● Instructions to follow: Your answer should be every line of the records that contains the word "mouse", copied as it stands.

(Records supplied begins)

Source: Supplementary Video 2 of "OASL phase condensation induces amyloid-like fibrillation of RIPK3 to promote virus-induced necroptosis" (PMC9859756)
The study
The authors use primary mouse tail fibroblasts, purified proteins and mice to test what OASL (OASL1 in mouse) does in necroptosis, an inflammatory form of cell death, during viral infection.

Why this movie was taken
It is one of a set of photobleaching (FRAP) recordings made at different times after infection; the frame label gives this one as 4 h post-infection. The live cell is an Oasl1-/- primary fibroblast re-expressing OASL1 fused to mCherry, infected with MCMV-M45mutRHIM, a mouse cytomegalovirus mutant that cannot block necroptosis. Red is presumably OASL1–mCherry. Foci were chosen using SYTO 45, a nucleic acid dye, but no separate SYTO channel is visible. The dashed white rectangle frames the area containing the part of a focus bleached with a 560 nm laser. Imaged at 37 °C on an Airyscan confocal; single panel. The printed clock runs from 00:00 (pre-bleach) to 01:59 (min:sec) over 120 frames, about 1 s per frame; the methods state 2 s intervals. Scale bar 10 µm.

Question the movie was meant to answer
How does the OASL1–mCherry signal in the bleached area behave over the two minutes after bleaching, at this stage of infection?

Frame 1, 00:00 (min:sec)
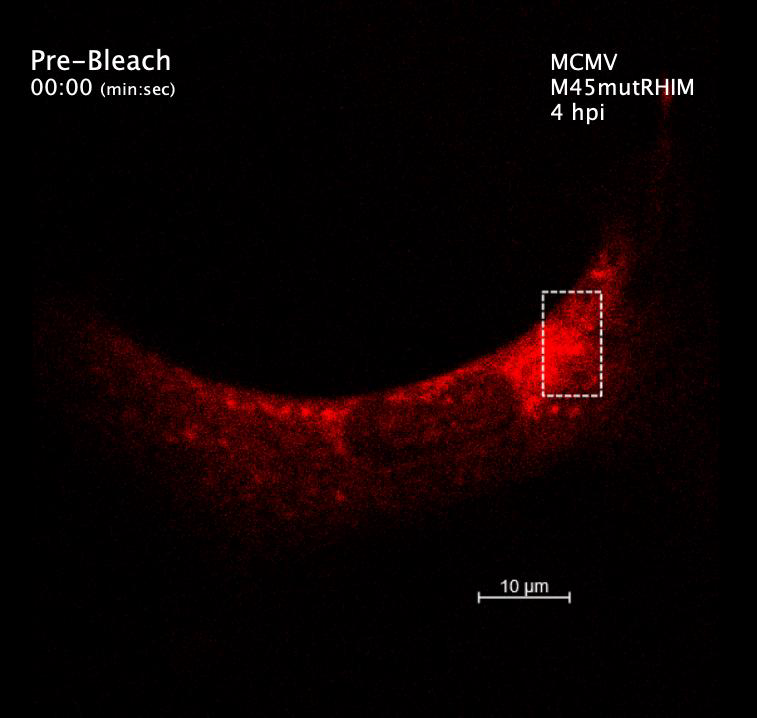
This fibroblast holds most of its brightest OASL1–mCherry in one cytoplasmic mass, several micrometres across, beside a dimmer oval that is probably the nucleus. Fainter signal fills the rest of the cytoplasm, with small puncta scattered through it and along the concave cell edge. The mass has diffuse borders, so it could be a loose condensate or simply protein crowded into a thick perinuclear region; one frame cannot separate these.

OASL1 is an interferon-induced relative of the OAS enzymes that binds double-stranded RNA but lacks their 2′-5′ oligoadenylate synthetase activity. In other work, the RHIM of viral M45 blocks ZBP1 and RIPK3 from assembling. With that RHIM mutated, ZBP1 can engage RIPK3, which phosphorylates MLKL, and MLKL then ruptures the plasma membrane. The study asks where OASL1 acts in this death. At 4 h the cell is still spread and retains its diffuse signal, with no visible swelling or rupture.

Bleaching will destroy mCherry fluorescence in part of the mass without removing the protein. Rapid refilling from the unbleached part and surrounding cytoplasm would mean that OASL1 molecules exchange freely, as in a liquid-like or soluble pool; a lasting dark area would mean they are held in a stable assembly.

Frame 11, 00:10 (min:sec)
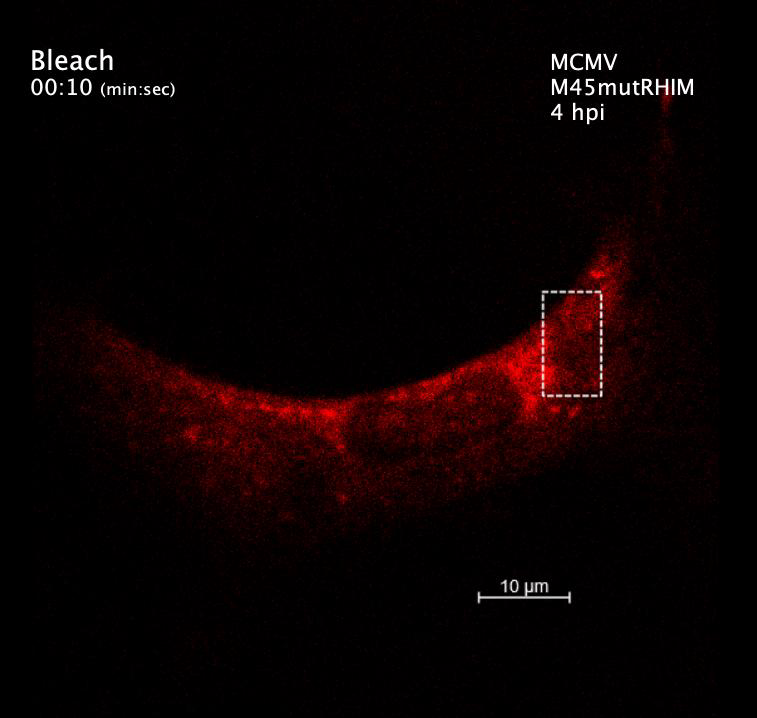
The bleach has now marked OASL1–mCherry in two places, so unmarked molecules arriving from elsewhere can be followed in both. For about nine seconds before it, the mass kept its shape and brightness. That shows a steady accumulation, but not whether individual molecules were staying or exchanging. At 00:10 the core of the mass inside the box falls to about 30% of its earlier signal, in a patch roughly 5 µm wide, while the nuclear-side flank and the puncta just outside remain bright. A second patch of similar width and depth appears at the same moment in the weaker, diffuse cytoplasm on the other side of the nucleus. It lies outside the box and was probably bleached on purpose as a reference. Losses this sudden and local fit photobleaching; the OASL1 itself is presumably still in place.

Neither patch is black. The remaining signal could be incompletely bleached protein, or soluble OASL1 that diffused back before this image was taken. The lower part of the box, at the fringe of the patch, loses about a third of its signal. The second patch matters because it will show how fast OASL1 moves through ordinary cytoplasm, against which the mass can be judged. The surviving flank is a nearby source of fluorescent OASL1 for any recovery.

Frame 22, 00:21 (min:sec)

(Records supplied ends)

● Exercise output:
The authors use primary mouse tail fibroblasts, purified proteins and mice to test what OASL (OASL1 in mouse) does in necroptosis, an inflammatory form of cell death, during viral infection.
It is one of a set of photobleaching (FRAP) recordings made at different times after infection; the frame label gives this one as 4 h post-infection. The live cell is an Oasl1-/- primary fibroblast re-expressing OASL1 fused to mCherry, infected with MCMV-M45mutRHIM, a mouse cytomegalovirus mutant that cannot block necroptosis. Red is presumably OASL1–mCherry. Foci were chosen using SYTO 45, a nucleic acid dye, but no separate SYTO channel is visible. The dashed white rectangle frames the area containing the part of a focus bleached with a 560 nm laser. Imaged at 37 °C on an Airyscan confocal; single panel. The printed clock runs from 00:00 (pre-bleach) to 01:59 (min:sec) over 120 frames, about 1 s per frame; the methods state 2 s intervals. Scale bar 10 µm.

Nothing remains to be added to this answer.